- Weekly update
- 2 minute read
- Global equity market performance was positive across the board in GBP terms. The UK rose the most, up +2.80% followed by Emerging markets (+2.35%), then the US (+2.18%), Europe (+1.35%) and Japan (+0.86%).
- Bonds were mixed over the week. UK Gilts were up +0.57%, whilst UK Corporates were up +0.94%. European bonds were the laggard falling -0.03%, whilst US government bonds gained +0.34%.
- A poor week for Sterling, as GBP depreciated vs USD, JPY and EUR by -0.89%, -0.94% and -1.32% respectively.
- In USD terms, the oil price rose +2.92% and gold rose by +1.92%.
- The US labour market strengthened as non-farm payrolls beat expectations to increase by 304,000 in January. Unemployment did however rise 0.1% to 4%, partly due to the government shutdown. Despite an evident improvement in the domestic economy, the Fed chairman took a rate rise off the table due to increasing risks to global economic growth. This change was in stark contrast to the central bank’s outlook just six weeks ago, and should be supportive of risk assets.
- The UK parliament narrowly voted down the amendment to May’s deal tabled by Yvette Cooper and Nick Boles, which would have forced Mrs May to ask the EU for an extension to Article 50. Instead, the Commons passed an amendment to accept May’s withdrawal deal, provided the backstop clause is changed. With the EU already ruling out any renegotiations, Mrs May will need to appeal to the Labour party in order to pass her deal at the next vote on the 13th February. Sterling fell as a result of the persistent uncertainty as to how the UK will leave the EU, with a “no deal” exit still very much an option.

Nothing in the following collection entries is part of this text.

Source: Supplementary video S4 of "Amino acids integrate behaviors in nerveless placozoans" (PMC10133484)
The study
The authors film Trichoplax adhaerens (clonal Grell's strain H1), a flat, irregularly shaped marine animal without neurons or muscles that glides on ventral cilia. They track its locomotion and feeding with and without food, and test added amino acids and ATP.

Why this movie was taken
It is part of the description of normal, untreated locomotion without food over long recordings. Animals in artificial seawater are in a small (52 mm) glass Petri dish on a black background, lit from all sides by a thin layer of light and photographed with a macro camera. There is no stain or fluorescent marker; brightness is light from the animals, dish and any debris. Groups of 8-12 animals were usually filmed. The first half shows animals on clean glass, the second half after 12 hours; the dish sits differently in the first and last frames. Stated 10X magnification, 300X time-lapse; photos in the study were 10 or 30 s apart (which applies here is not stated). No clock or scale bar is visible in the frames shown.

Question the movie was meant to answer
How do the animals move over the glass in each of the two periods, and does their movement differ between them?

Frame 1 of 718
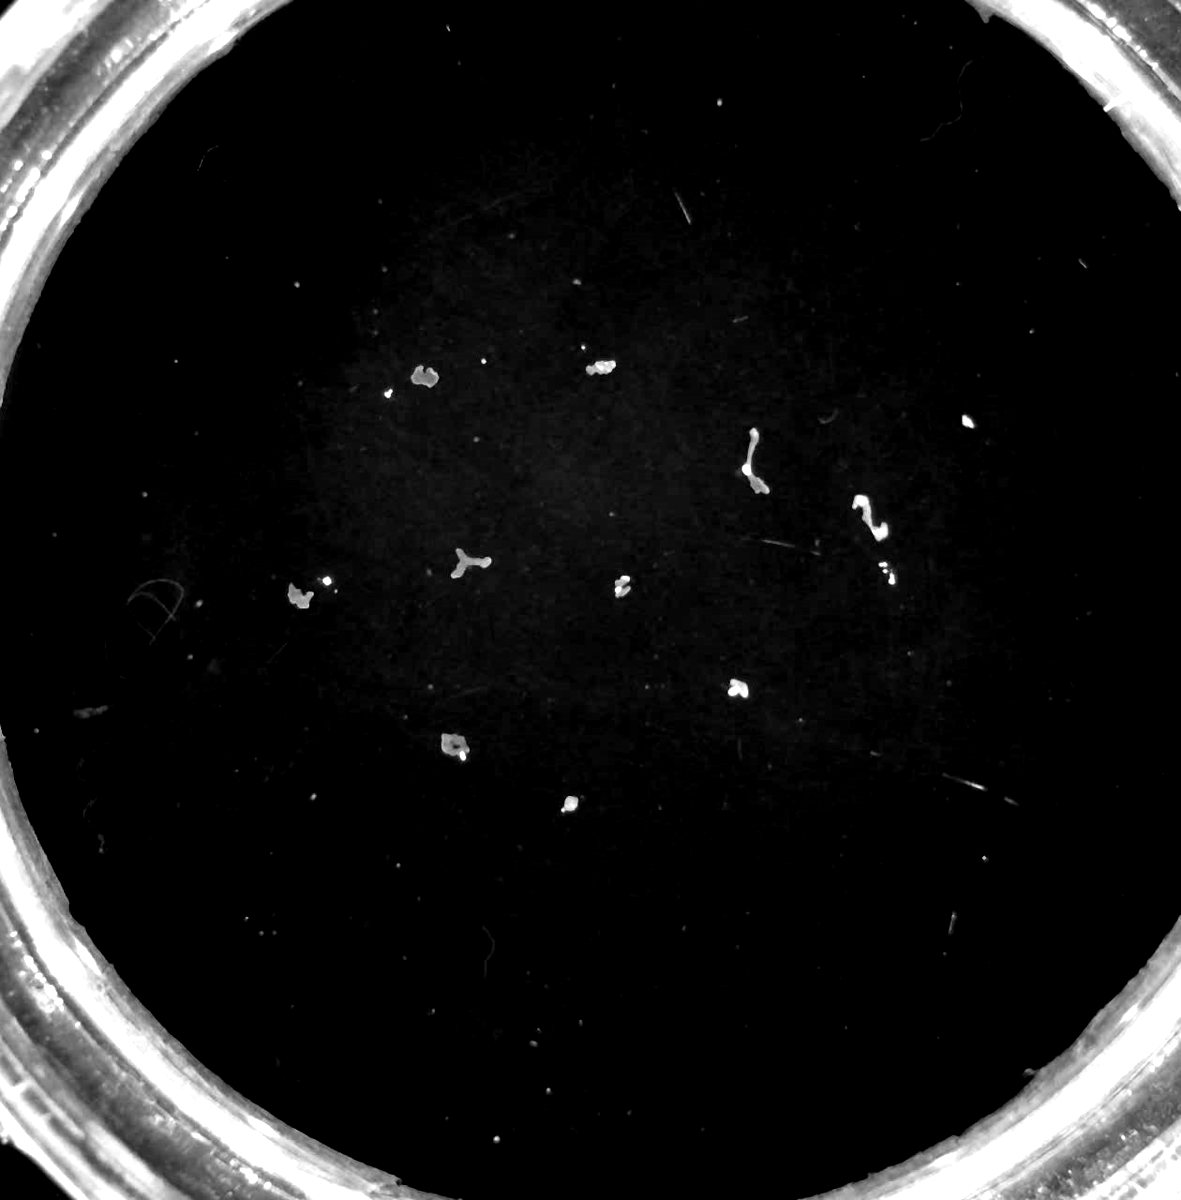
Each Trichoplax is a thin plate of two epithelia enclosing a layer of fiber cells, with no neurons, muscles or fixed head. From other work, each ventral epithelial cell carries a cilium that steps against the substrate, so the plate glides in whichever direction its cilia collectively push. Shape changes come from contractile epithelial cells, probably helped by fiber cells, and from regions of the plate pulling in different directions. Secretory cells release mucus and peptides that can alter ciliary beating, and lipophil cells discharge onto algae during feeding.

The glass here is clean, so the movie probes locomotion without food: how the animals travel now, and whether that changes after 12 hours, when mucus or other secretions might have accumulated and the animals would have fasted longer.

About ten animals lie apart, mostly in the middle of the dish, with no cluster. Their outlines already show how deformable the tissue is: one is three-armed, two are drawn out into long bands, and others are compact or notched. The dimmer animals are probably spread flat on the glass, while the brightest scatter more light, probably because they are folded, thickened or not fully attached, perhaps after transfer. Some small bright specks could be fragments or debris. A single frame cannot yet show gliding speed or direction.

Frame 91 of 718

- China’s manufacturing PMI in January came in at 49.5 marginally up from December’s 49.4. New orders, an indicator of future activity, fell, with companies reporting subdued demand. The data showed it was the smaller manufacturers who were in the contractionary range, with larger manufacturers above the 50 level that indicates stability. Strengthening activity in markets such as Vietnam indicates that trade concern has already caused some manufactures to shift activity outside of China.
- Global growth has weakened somewhat from elevated levels. We expect earnings growth to remain positive but weaker inflationary pressure should cause more gradual interest rate rises.
- Despite elevated geopolitical risk, we believe this is an environment favouring equities over bonds.
- Within our regional equity allocation, we are cautious on UK equities and favour those regions most attractively positioned to benefit from the improvement in the global growth dynamic.
The information contained in this document is believed to be correct but cannot be guaranteed. Past performance is not a reliable indicator of future results. The value of investments and the income from them may fall as well as rise and is not guaranteed. An investor may not get back the original amount invested. Opinions constitute our judgment as at the date shown and are subject to change without notice. This document is not intended as an offer or solicitation to buy or sell securities, nor does it constitute a personal recommendation. Where links to third party websites are provided, Close Brothers Asset Management accepts no responsibility for the content of such websites nor the services, products or items offered through such websites.